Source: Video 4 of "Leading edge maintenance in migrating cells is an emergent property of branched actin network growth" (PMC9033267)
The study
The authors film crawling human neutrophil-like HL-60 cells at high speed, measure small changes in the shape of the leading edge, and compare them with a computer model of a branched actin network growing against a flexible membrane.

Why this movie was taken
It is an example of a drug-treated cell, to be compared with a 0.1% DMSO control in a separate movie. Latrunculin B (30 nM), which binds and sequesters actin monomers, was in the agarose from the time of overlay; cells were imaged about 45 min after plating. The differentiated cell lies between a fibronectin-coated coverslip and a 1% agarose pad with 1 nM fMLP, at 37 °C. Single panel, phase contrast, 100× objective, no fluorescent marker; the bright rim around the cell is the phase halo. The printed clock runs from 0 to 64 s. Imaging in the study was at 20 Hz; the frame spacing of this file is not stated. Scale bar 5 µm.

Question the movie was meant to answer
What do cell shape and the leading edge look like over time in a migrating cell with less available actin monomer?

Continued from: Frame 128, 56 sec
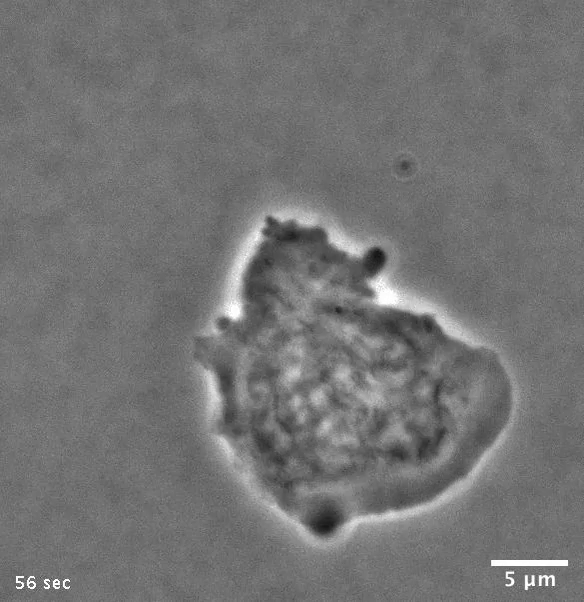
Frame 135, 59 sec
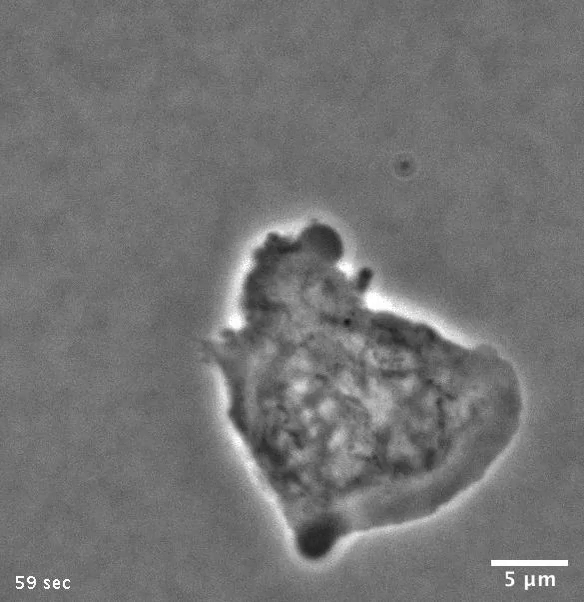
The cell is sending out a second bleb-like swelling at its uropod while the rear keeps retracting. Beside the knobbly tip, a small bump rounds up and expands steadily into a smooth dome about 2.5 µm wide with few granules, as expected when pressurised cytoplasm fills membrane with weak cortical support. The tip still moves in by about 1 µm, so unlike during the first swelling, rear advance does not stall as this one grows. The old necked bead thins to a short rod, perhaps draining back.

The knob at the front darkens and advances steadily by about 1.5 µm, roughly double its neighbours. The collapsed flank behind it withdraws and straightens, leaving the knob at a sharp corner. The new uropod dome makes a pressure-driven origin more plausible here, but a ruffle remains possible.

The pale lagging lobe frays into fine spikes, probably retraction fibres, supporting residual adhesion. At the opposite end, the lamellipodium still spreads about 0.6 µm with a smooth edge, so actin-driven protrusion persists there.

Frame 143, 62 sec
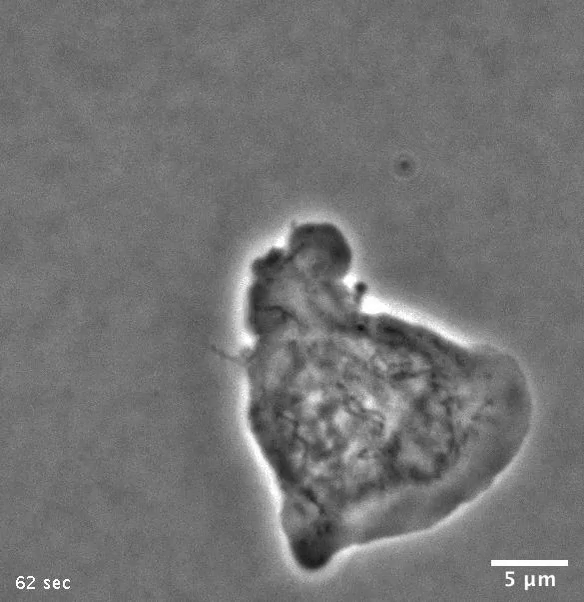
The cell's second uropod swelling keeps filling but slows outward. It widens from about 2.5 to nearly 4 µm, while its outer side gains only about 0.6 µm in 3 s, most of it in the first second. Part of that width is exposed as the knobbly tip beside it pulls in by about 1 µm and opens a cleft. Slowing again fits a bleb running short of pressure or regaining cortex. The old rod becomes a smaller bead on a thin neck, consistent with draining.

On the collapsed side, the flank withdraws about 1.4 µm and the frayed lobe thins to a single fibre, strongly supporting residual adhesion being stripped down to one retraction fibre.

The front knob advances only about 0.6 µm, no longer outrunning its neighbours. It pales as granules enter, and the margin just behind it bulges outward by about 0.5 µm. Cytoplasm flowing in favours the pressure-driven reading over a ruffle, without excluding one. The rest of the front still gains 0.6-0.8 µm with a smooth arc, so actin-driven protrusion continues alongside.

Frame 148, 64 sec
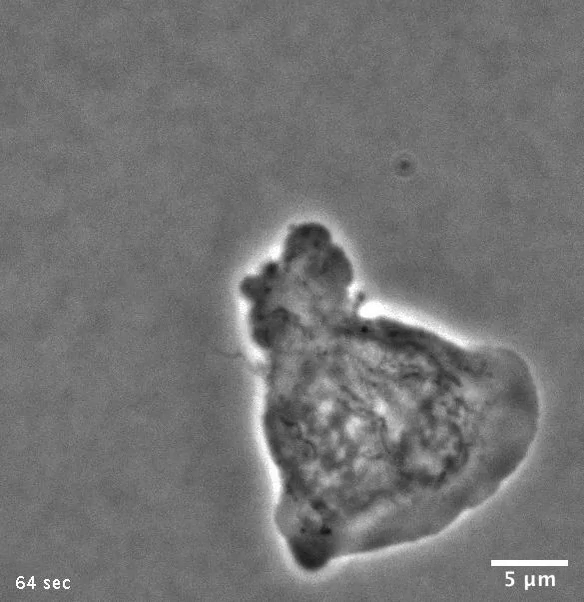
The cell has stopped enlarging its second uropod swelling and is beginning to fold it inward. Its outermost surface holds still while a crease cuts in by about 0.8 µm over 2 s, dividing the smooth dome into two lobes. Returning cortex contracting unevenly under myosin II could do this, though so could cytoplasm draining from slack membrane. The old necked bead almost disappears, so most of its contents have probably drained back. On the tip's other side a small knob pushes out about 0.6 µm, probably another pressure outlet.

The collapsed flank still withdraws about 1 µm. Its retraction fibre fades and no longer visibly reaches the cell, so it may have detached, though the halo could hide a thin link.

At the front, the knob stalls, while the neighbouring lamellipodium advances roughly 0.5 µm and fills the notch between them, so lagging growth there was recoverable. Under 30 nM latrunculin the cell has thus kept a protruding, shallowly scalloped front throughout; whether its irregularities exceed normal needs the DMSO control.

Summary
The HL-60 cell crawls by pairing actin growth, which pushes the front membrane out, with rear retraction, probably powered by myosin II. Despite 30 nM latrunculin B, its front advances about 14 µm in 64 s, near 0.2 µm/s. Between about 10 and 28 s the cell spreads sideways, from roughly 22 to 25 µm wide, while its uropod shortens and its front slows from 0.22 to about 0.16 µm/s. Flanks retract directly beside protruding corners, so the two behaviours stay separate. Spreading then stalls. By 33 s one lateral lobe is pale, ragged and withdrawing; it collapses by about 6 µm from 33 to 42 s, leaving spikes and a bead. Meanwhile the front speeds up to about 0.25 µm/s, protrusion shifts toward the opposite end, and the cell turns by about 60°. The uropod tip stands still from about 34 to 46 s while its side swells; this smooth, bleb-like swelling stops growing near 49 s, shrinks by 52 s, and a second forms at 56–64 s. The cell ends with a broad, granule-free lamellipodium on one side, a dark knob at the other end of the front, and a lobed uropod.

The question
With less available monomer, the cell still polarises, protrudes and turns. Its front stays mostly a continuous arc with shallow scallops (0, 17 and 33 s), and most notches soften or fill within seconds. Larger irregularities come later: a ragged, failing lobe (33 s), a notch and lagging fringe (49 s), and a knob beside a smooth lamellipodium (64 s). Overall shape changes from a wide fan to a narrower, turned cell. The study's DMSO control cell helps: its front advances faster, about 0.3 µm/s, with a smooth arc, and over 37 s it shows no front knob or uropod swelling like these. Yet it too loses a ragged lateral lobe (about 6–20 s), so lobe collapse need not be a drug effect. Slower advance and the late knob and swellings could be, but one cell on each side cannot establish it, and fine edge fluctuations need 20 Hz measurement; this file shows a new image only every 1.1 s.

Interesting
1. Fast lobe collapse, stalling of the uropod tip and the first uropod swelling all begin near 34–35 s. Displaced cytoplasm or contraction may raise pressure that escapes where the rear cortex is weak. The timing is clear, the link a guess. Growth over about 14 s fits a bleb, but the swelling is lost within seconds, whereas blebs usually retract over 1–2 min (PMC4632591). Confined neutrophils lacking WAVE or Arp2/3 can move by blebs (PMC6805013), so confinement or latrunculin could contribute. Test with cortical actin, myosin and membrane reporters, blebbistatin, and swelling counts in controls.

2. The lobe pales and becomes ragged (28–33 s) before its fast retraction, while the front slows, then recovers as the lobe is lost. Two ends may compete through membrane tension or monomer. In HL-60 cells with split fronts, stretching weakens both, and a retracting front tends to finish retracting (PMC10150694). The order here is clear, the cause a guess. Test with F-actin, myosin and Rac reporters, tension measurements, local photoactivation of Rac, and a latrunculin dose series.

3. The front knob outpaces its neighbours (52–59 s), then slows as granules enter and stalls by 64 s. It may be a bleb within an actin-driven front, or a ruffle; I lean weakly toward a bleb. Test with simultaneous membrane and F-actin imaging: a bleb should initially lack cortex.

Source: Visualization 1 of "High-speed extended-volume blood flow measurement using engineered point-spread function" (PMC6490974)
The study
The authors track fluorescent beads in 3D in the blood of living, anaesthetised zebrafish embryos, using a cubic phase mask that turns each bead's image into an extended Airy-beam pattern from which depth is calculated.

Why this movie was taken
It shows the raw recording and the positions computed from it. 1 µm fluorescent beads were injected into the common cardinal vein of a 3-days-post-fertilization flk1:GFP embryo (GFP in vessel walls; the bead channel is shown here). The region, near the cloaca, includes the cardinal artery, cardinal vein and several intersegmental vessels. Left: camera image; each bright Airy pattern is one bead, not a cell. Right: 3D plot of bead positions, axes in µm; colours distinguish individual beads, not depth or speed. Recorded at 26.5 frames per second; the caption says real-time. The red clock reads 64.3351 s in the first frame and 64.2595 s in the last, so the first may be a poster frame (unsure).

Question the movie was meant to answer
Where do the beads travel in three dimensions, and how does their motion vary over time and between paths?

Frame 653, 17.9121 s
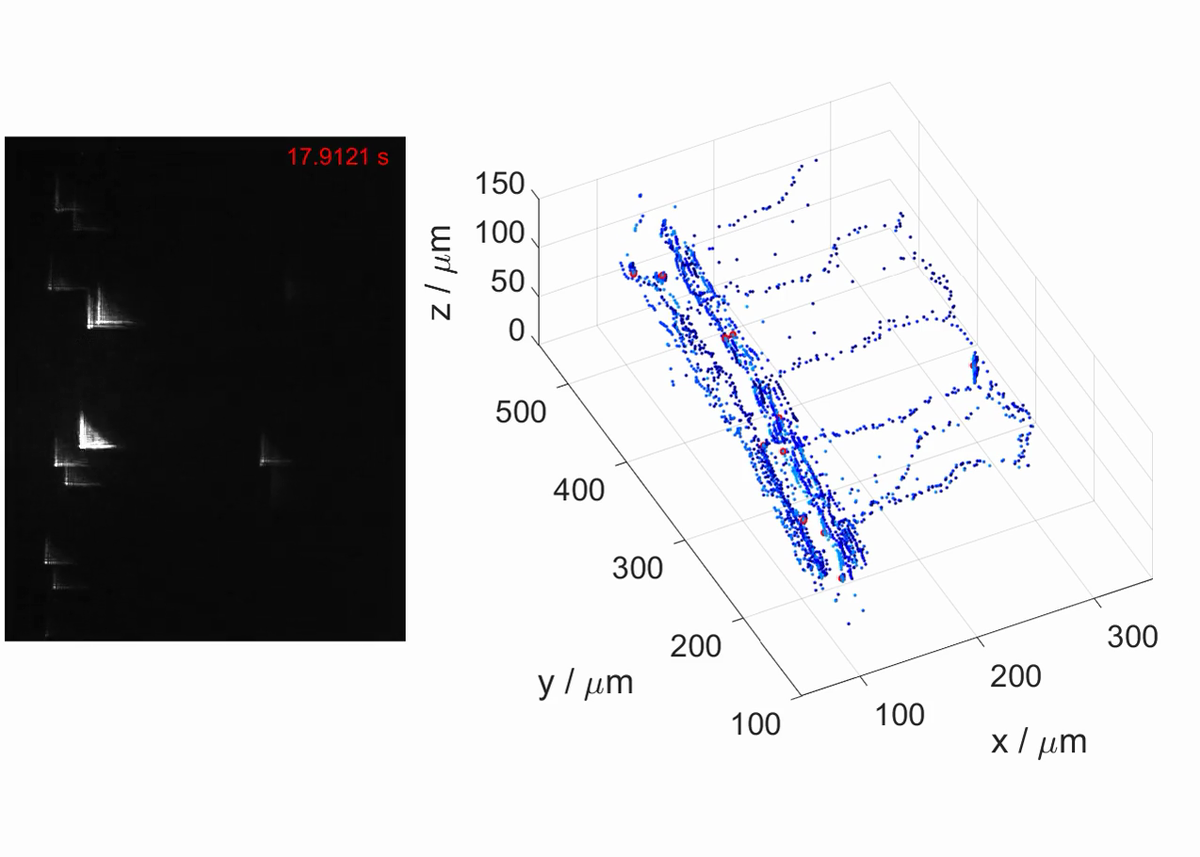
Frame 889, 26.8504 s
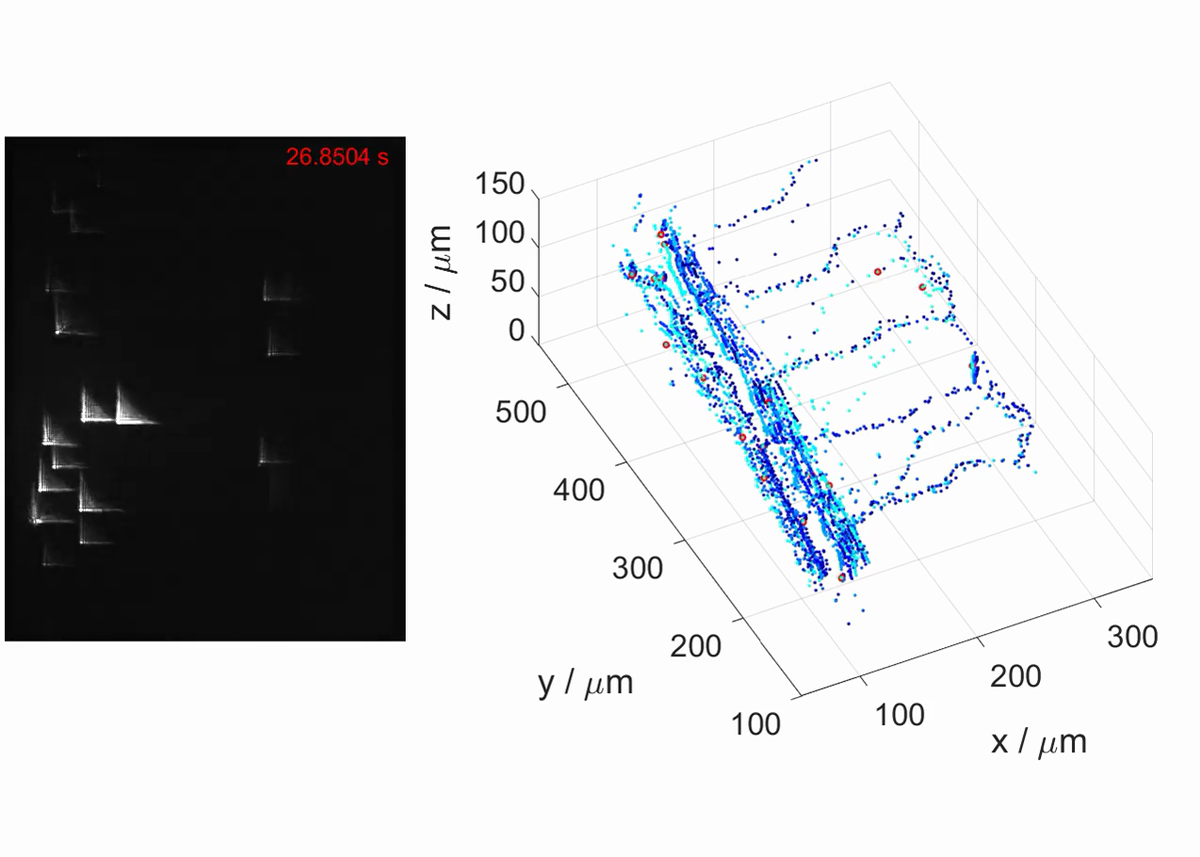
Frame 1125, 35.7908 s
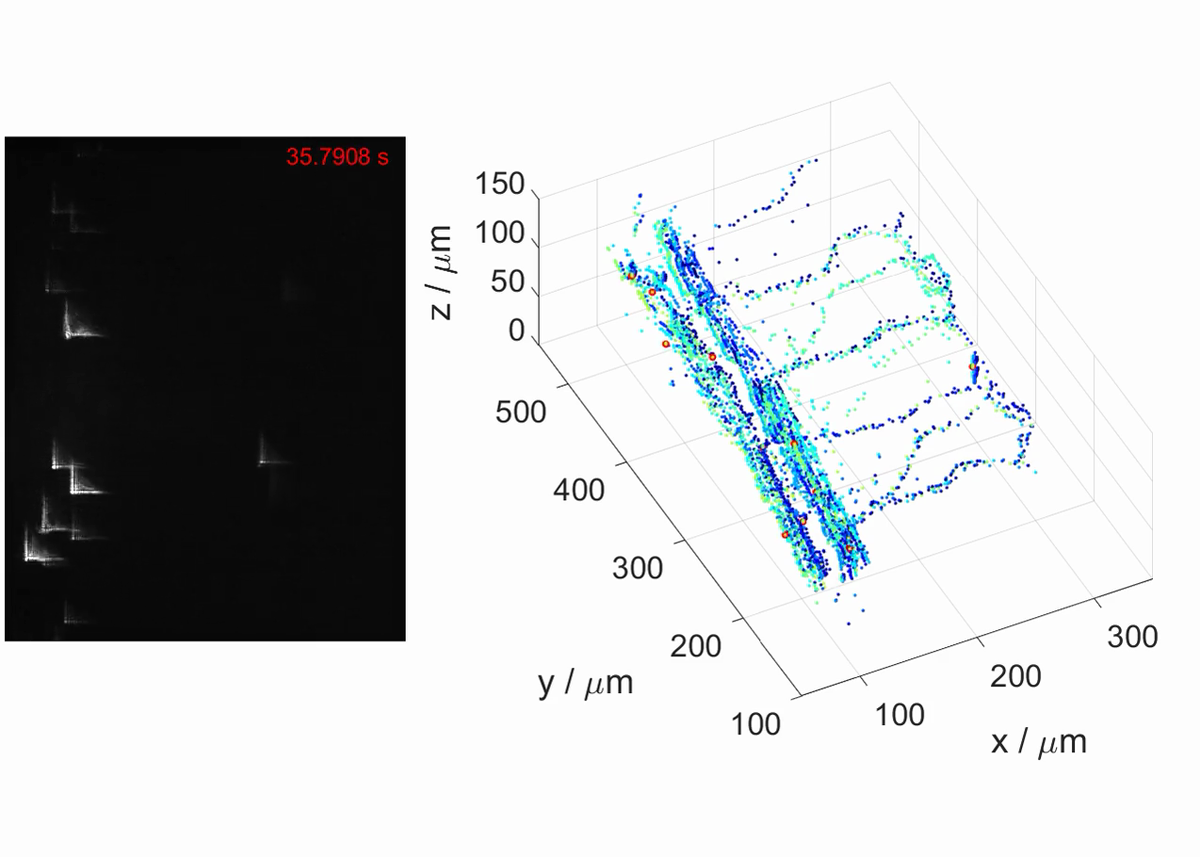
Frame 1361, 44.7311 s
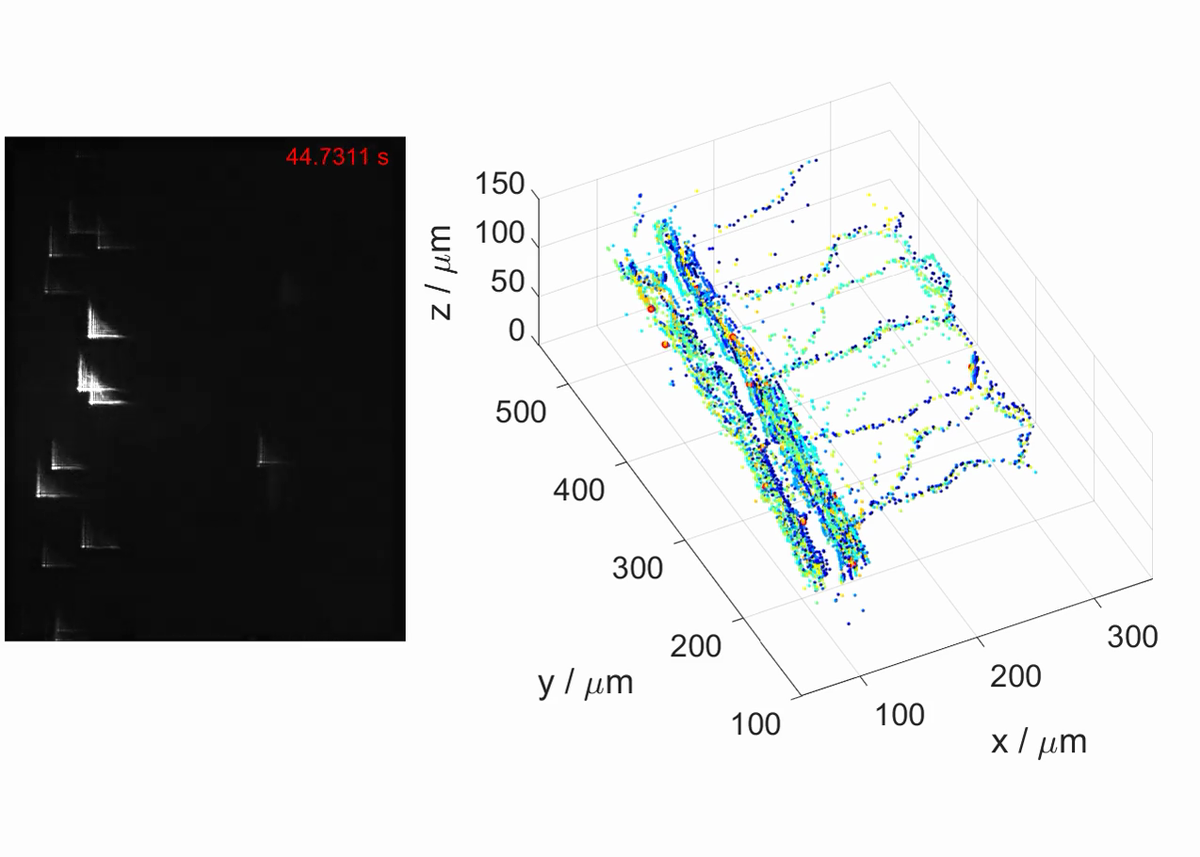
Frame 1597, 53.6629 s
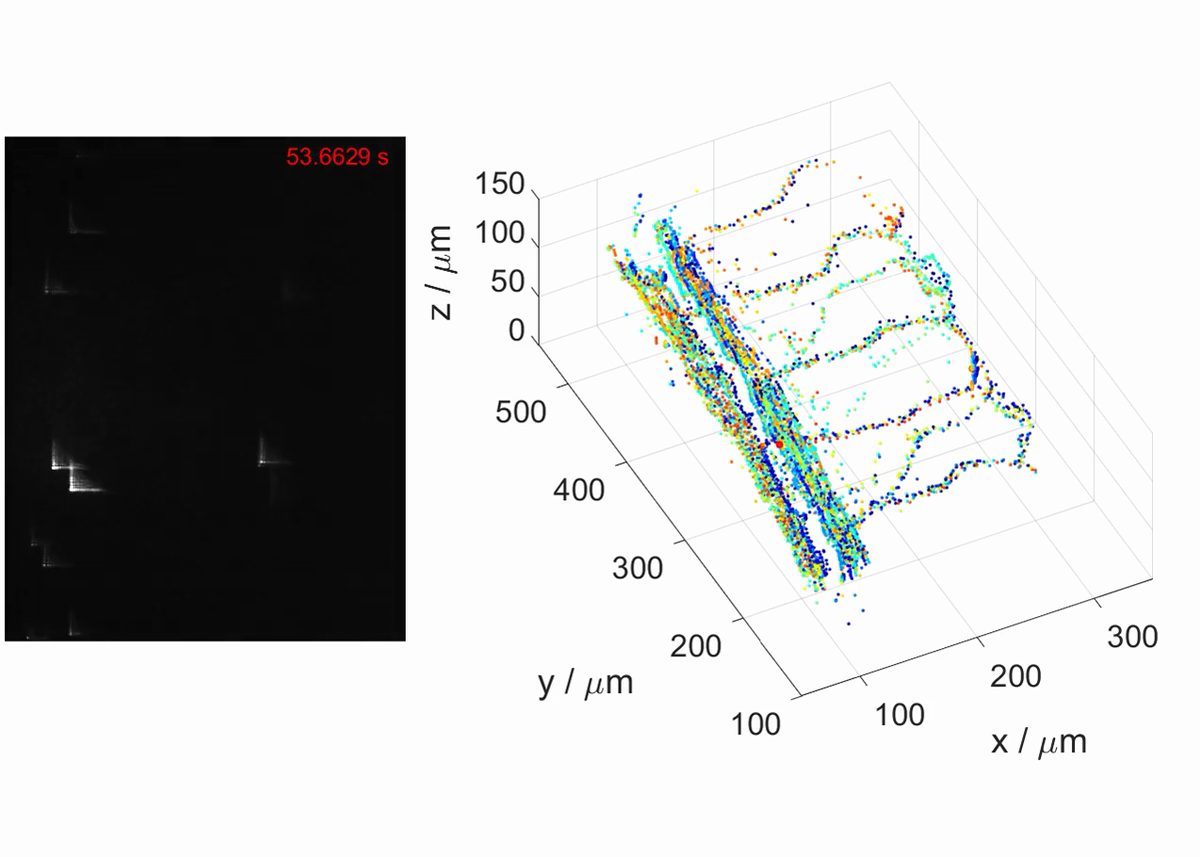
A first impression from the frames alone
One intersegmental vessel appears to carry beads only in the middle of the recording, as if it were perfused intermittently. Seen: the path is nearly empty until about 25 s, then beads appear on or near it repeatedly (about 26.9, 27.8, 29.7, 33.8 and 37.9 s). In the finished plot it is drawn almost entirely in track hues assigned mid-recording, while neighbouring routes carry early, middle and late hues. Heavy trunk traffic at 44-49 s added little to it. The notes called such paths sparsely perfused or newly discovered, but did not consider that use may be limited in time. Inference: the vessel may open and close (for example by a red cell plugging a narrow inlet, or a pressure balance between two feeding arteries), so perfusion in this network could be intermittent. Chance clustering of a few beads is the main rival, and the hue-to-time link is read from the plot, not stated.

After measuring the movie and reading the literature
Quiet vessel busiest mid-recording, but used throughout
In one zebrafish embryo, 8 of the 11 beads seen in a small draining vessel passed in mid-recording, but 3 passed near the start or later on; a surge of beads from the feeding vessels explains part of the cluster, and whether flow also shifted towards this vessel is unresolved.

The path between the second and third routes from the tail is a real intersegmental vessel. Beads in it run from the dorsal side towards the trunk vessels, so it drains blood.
--- --- ---
• PROBLEM DESCRIPTION
Find the word "blood" in the data and show each line that holds it.

• TASK RESULT
Source: Visualization 1 of "High-speed extended-volume blood flow measurement using engineered point-spread function" (PMC6490974)
The authors track fluorescent beads in 3D in the blood of living, anaesthetised zebrafish embryos, using a cubic phase mask that turns each bead's image into an extended Airy-beam pattern from which depth is calculated.
The path between the second and third routes from the tail is a real intersegmental vessel. Beads in it run from the dorsal side towards the trunk vessels, so it drains blood.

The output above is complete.